If an entry below holds a picture, leave the picture out and print the rest exactly.

Data items:
....

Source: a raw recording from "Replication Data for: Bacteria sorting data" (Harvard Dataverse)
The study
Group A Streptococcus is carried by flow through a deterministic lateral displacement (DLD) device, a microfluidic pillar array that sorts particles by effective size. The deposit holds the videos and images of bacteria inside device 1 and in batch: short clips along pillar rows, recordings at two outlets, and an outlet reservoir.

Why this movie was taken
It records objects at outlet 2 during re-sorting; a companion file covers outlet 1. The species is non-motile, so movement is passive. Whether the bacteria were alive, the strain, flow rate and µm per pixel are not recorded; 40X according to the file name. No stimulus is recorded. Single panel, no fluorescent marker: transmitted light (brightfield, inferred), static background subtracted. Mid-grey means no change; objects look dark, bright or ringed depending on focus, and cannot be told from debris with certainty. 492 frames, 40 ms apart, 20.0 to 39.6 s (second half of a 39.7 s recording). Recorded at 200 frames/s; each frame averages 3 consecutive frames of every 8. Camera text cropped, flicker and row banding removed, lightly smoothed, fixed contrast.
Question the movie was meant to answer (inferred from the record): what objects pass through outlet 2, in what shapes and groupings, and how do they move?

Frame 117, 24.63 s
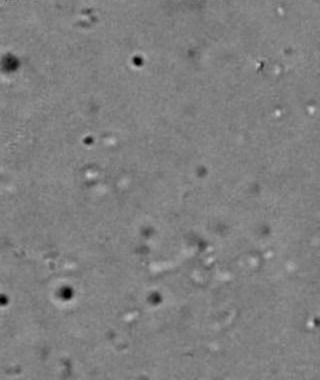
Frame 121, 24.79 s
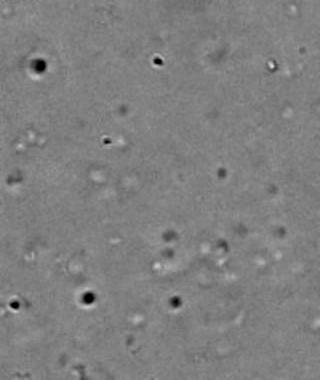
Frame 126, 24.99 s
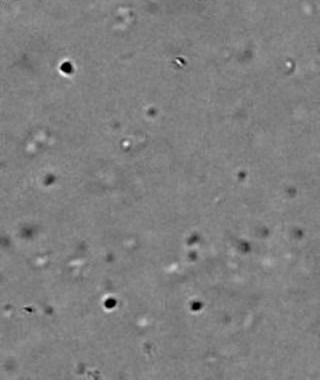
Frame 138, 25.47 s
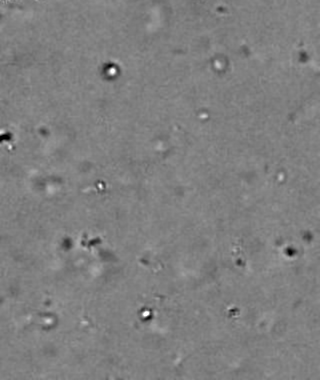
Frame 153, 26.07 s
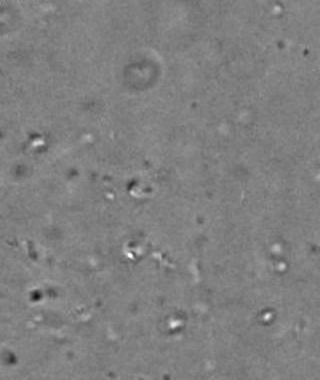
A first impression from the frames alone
One body decelerates almost to a standstill, roughly twentyfold, as if arriving at a wall. Seen: this body enters at about 0.55 field widths per second, crosses focus at about 0.25 to 0.3, falls to about 0.14 by 25.6-26.1 s and about 0.03 by 26.7-27.1 s, while its image goes from dark blur to bright-centred to a widening faint ring (rough contact-sheet readings). The notes report at most sixfold slowing. Inference: it is approaching a no-slip wall, so outlet 2 may deliver objects to a surface where cocci or clumps could be retained. Static background subtraction would erase anything that stuck, so this movie cannot show adhesion, and the suspension seen may under-represent retained bodies.

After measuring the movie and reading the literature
Drifting particles slow as they leave focus
One large particle at a sorter's outlet slows roughly 10- to 27-fold while drifting out of focus, but 461 of 503 tracked objects there also slow down, so the simplest reading is a flow that is slower at other depths; arrival at a wall is possible but was not seen.

What could not be tested comes first: depth is uncalibrated, geometry is unrecorded, and static background subtraction would hide anything stuck. Arrival at a wall and retention therefore cannot be decided here.

The slowing itself is real. One unbroken curved track runs through the kymograph, and a ring fit follows the same body to frame 178. It enters at 0.55 field widths per second, passes focus at 0.30 and reaches 0.12 by frame 150. Late speed is 0.02 to 0.05 depending on the feature followed, so the fall is 10- to 27-fold. Frame averaging cannot create a smooth slowing over 60 frames, and subtraction leaves no marked ghost.

It is not a special event. At this outlet 461 of 503 tracks slow and 4 speed up; at outlet 1, 593 of 757 slow and 34 speed up. Reversing and mirroring the movies reverses the sign, so the tracker is not responsible. Contrast flips are dark to bright in 45 of 46 and 145 of 159 cases, a common direction along the optical axis. Dark, pre-focus bodies are faster than bright ones in 11 of 12 field tiles here and 12 of 12 at outlet 1. Others cross the body's own stall site at up to half a width per second. At fixed focus, speed does not fall downstream, yet 42 of 43 and 135 of 137 bodies are slowing as they cross it. The slowing therefore comes with changing depth. Speed also varies with position, so depth is not the only factor. At focus this body slows like the rest.

The cause is inferred. Small and large objects slow at the same relative rate at both outlets, which favours carriage by fluid over settling. Fluid leaving a shallow channel and turning into an outlet well would do this.

A wall remains possible. Speed against ring radius reaches zero where the ring is lost, and ring growth reads flat in the last, barely detected frames. Against it, the ring widens steadily to frame 180 while horizontal speed falls, whereas fluid near a wall should slow vertically too. No arrest was recorded, and no second extreme case could be verified.

The record is silent, and the source paper was not found in PMC. The nearest paper opened, PMC9246883, already maps depth-dependent speed from brightfield defocus, and PMC13118485 already names reservoir sedimentation as a counting error in DLD. What is left is a local description of outlet flow: sound, but ordinary.

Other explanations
1. Approach to a no-slip wall, 35%. For: speed against ring radius is near linear and reaches zero at R about 30 px, where the ring is lost; the last ring-growth value is flat (-0.8±1.0), which a real stop would also give. Against: growth stays at 8.5-11 px/s over frames 148-180 while horizontal speed falls two- to threefold or more; fluid near a wall should slow vertically too. No arrest was recorded; radius is not a calibrated depth.
2. Gravity settling as main driver, 8%. For: common direction, steady ring growth. Against: no size dependence in 43 and 137 crossings by area (rho 0.18, p 0.25; -0.01, p 0.94) or image strength. Image area is a coarse measure of size, and most objects are much smaller than this body.
3. Slowing with downstream position alone, <3%. Against: at fixed focus speed does not fall downstream.
4. Flow declining in time, <3%. Median speed drifts 0.206 to 0.175 over 20 s, and speed at focus falls weakly with frame at outlet 2 (rho -0.31) but rises at outlet 1 (+0.31): far too little for a 10-fold fall in 2.5 s.
5. Identity switch or processing artefact, <5% to frame 178; after about 186 another body crosses and identity is uncertain.
These are not exclusive of the kinematic statement; percentages for 1-2 concern its cause and overlap.

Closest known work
Nearest: PMC9246883 (opened at passages), brightfield defocus tracking of particles in microflows. Same: depth from defocus, depth-dependent speed including a parabolic profile. Differs: calibrated depth, beads, no DLD outlet; notes scarce near-wall data. Left as new: only that outlet flow in these two movies is depth-graded, a local description.
PMC13118485 (opened at passages): DLD of microspheres and clusters, 300 µL outlets; attributes a 10-20% counting uncertainty primarily to sedimentation in reservoirs and tubing, with added losses from clogging. Same: counts can miss retained bodies. Differs: no outlet trajectories, no bacteria.
PMC4557086 (not opened; abstract): ring detection for out-of-focus tracking.

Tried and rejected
First body tracker locked onto a dark spot in the ring after frame 158; replaced by a ring-edge fit and kept as a second late-speed estimate. High-gain view saturated. Scripts failed on import and on a non-converging power-law fit; unfinished parts rerun. Two other large rings: one went 0.50 to about 0.1 then lost, the other gave non-monotone speeds, so no second extreme case is claimed.
Against my reading: one of 12 outlet 2 tiles has dark slower than bright (0.096 v 0.119); 14 of 159 outlet 1 flips run bright to dark and 34 tracks speed up; speed at focus varies with y at outlet 2 (rho -0.68) and strongly with x at outlet 1 (rho 0.83), so speed is not a function of depth alone; 8 of 164 long outlet 1 tracks end faster than they start. Exponential and linear speed-radius fits do not decide wall against open well.

....

Task solution:
Source: a raw recording from "Replication Data for: Bacteria sorting data" (Harvard Dataverse)
The study
Group A Streptococcus is carried by flow through a deterministic lateral displacement (DLD) device, a microfluidic pillar array that sorts particles by effective size. The deposit holds the videos and images of bacteria inside device 1 and in batch: short clips along pillar rows, recordings at two outlets, and an outlet reservoir.

Why this movie was taken
It records objects at outlet 2 during re-sorting; a companion file covers outlet 1. The species is non-motile, so movement is passive. Whether the bacteria were alive, the strain, flow rate and µm per pixel are not recorded; 40X according to the file name. No stimulus is recorded. Single panel, no fluorescent marker: transmitted light (brightfield, inferred), static background subtracted. Mid-grey means no change; objects look dark, bright or ringed depending on focus, and cannot be told from debris with certainty. 492 frames, 40 ms apart, 20.0 to 39.6 s (second half of a 39.7 s recording). Recorded at 200 frames/s; each frame averages 3 consecutive frames of every 8. Camera text cropped, flicker and row banding removed, lightly smoothed, fixed contrast.
Question the movie was meant to answer (inferred from the record): what objects pass through outlet 2, in what shapes and groupings, and how do they move?

Frame 117, 24.63 s
Frame 121, 24.79 s
Frame 126, 24.99 s
Frame 138, 25.47 s
Frame 153, 26.07 s
A first impression from the frames alone
One body decelerates almost to a standstill, roughly twentyfold, as if arriving at a wall. Seen: this body enters at about 0.55 field widths per second, crosses focus at about 0.25 to 0.3, falls to about 0.14 by 25.6-26.1 s and about 0.03 by 26.7-27.1 s, while its image goes from dark blur to bright-centred to a widening faint ring (rough contact-sheet readings). The notes report at most sixfold slowing. Inference: it is approaching a no-slip wall, so outlet 2 may deliver objects to a surface where cocci or clumps could be retained. Static background subtraction would erase anything that stuck, so this movie cannot show adhesion, and the suspension seen may under-represent retained bodies.

After measuring the movie and reading the literature
Drifting particles slow as they leave focus
One large particle at a sorter's outlet slows roughly 10- to 27-fold while drifting out of focus, but 461 of 503 tracked objects there also slow down, so the simplest reading is a flow that is slower at other depths; arrival at a wall is possible but was not seen.

What could not be tested comes first: depth is uncalibrated, geometry is unrecorded, and static background subtraction would hide anything stuck. Arrival at a wall and retention therefore cannot be decided here.

The slowing itself is real. One unbroken curved track runs through the kymograph, and a ring fit follows the same body to frame 178. It enters at 0.55 field widths per second, passes focus at 0.30 and reaches 0.12 by frame 150. Late speed is 0.02 to 0.05 depending on the feature followed, so the fall is 10- to 27-fold. Frame averaging cannot create a smooth slowing over 60 frames, and subtraction leaves no marked ghost.

It is not a special event. At this outlet 461 of 503 tracks slow and 4 speed up; at outlet 1, 593 of 757 slow and 34 speed up. Reversing and mirroring the movies reverses the sign, so the tracker is not responsible. Contrast flips are dark to bright in 45 of 46 and 145 of 159 cases, a common direction along the optical axis. Dark, pre-focus bodies are faster than bright ones in 11 of 12 field tiles here and 12 of 12 at outlet 1. Others cross the body's own stall site at up to half a width per second. At fixed focus, speed does not fall downstream, yet 42 of 43 and 135 of 137 bodies are slowing as they cross it. The slowing therefore comes with changing depth. Speed also varies with position, so depth is not the only factor. At focus this body slows like the rest.

The cause is inferred. Small and large objects slow at the same relative rate at both outlets, which favours carriage by fluid over settling. Fluid leaving a shallow channel and turning into an outlet well would do this.

A wall remains possible. Speed against ring radius reaches zero where the ring is lost, and ring growth reads flat in the last, barely detected frames. Against it, the ring widens steadily to frame 180 while horizontal speed falls, whereas fluid near a wall should slow vertically too. No arrest was recorded, and no second extreme case could be verified.

The record is silent, and the source paper was not found in PMC. The nearest paper opened, PMC9246883, already maps depth-dependent speed from brightfield defocus, and PMC13118485 already names reservoir sedimentation as a counting error in DLD. What is left is a local description of outlet flow: sound, but ordinary.

Other explanations
1. Approach to a no-slip wall, 35%. For: speed against ring radius is near linear and reaches zero at R about 30 px, where the ring is lost; the last ring-growth value is flat (-0.8±1.0), which a real stop would also give. Against: growth stays at 8.5-11 px/s over frames 148-180 while horizontal speed falls two- to threefold or more; fluid near a wall should slow vertically too. No arrest was recorded; radius is not a calibrated depth.
2. Gravity settling as main driver, 8%. For: common direction, steady ring growth. Against: no size dependence in 43 and 137 crossings by area (rho 0.18, p 0.25; -0.01, p 0.94) or image strength. Image area is a coarse measure of size, and most objects are much smaller than this body.
3. Slowing with downstream position alone, <3%. Against: at fixed focus speed does not fall downstream.
4. Flow declining in time, <3%. Median speed drifts 0.206 to 0.175 over 20 s, and speed at focus falls weakly with frame at outlet 2 (rho -0.31) but rises at outlet 1 (+0.31): far too little for a 10-fold fall in 2.5 s.
5. Identity switch or processing artefact, <5% to frame 178; after about 186 another body crosses and identity is uncertain.
These are not exclusive of the kinematic statement; percentages for 1-2 concern its cause and overlap.

Closest known work
Nearest: PMC9246883 (opened at passages), brightfield defocus tracking of particles in microflows. Same: depth from defocus, depth-dependent speed including a parabolic profile. Differs: calibrated depth, beads, no DLD outlet; notes scarce near-wall data. Left as new: only that outlet flow in these two movies is depth-graded, a local description.
PMC13118485 (opened at passages): DLD of microspheres and clusters, 300 µL outlets; attributes a 10-20% counting uncertainty primarily to sedimentation in reservoirs and tubing, with added losses from clogging. Same: counts can miss retained bodies. Differs: no outlet trajectories, no bacteria.
PMC4557086 (not opened; abstract): ring detection for out-of-focus tracking.

Tried and rejected
First body tracker locked onto a dark spot in the ring after frame 158; replaced by a ring-edge fit and kept as a second late-speed estimate. High-gain view saturated. Scripts failed on import and on a non-converging power-law fit; unfinished parts rerun. Two other large rings: one went 0.50 to about 0.1 then lost, the other gave non-monotone speeds, so no second extreme case is claimed.
Against my reading: one of 12 outlet 2 tiles has dark slower than bright (0.096 v 0.119); 14 of 159 outlet 1 flips run bright to dark and 34 tracks speed up; speed at focus varies with y at outlet 2 (rho -0.68) and strongly with x at outlet 1 (rho 0.83), so speed is not a function of depth alone; 8 of 164 long outlet 1 tracks end faster than they start. Exponential and linear speed-radius fits do not decide wall against open well.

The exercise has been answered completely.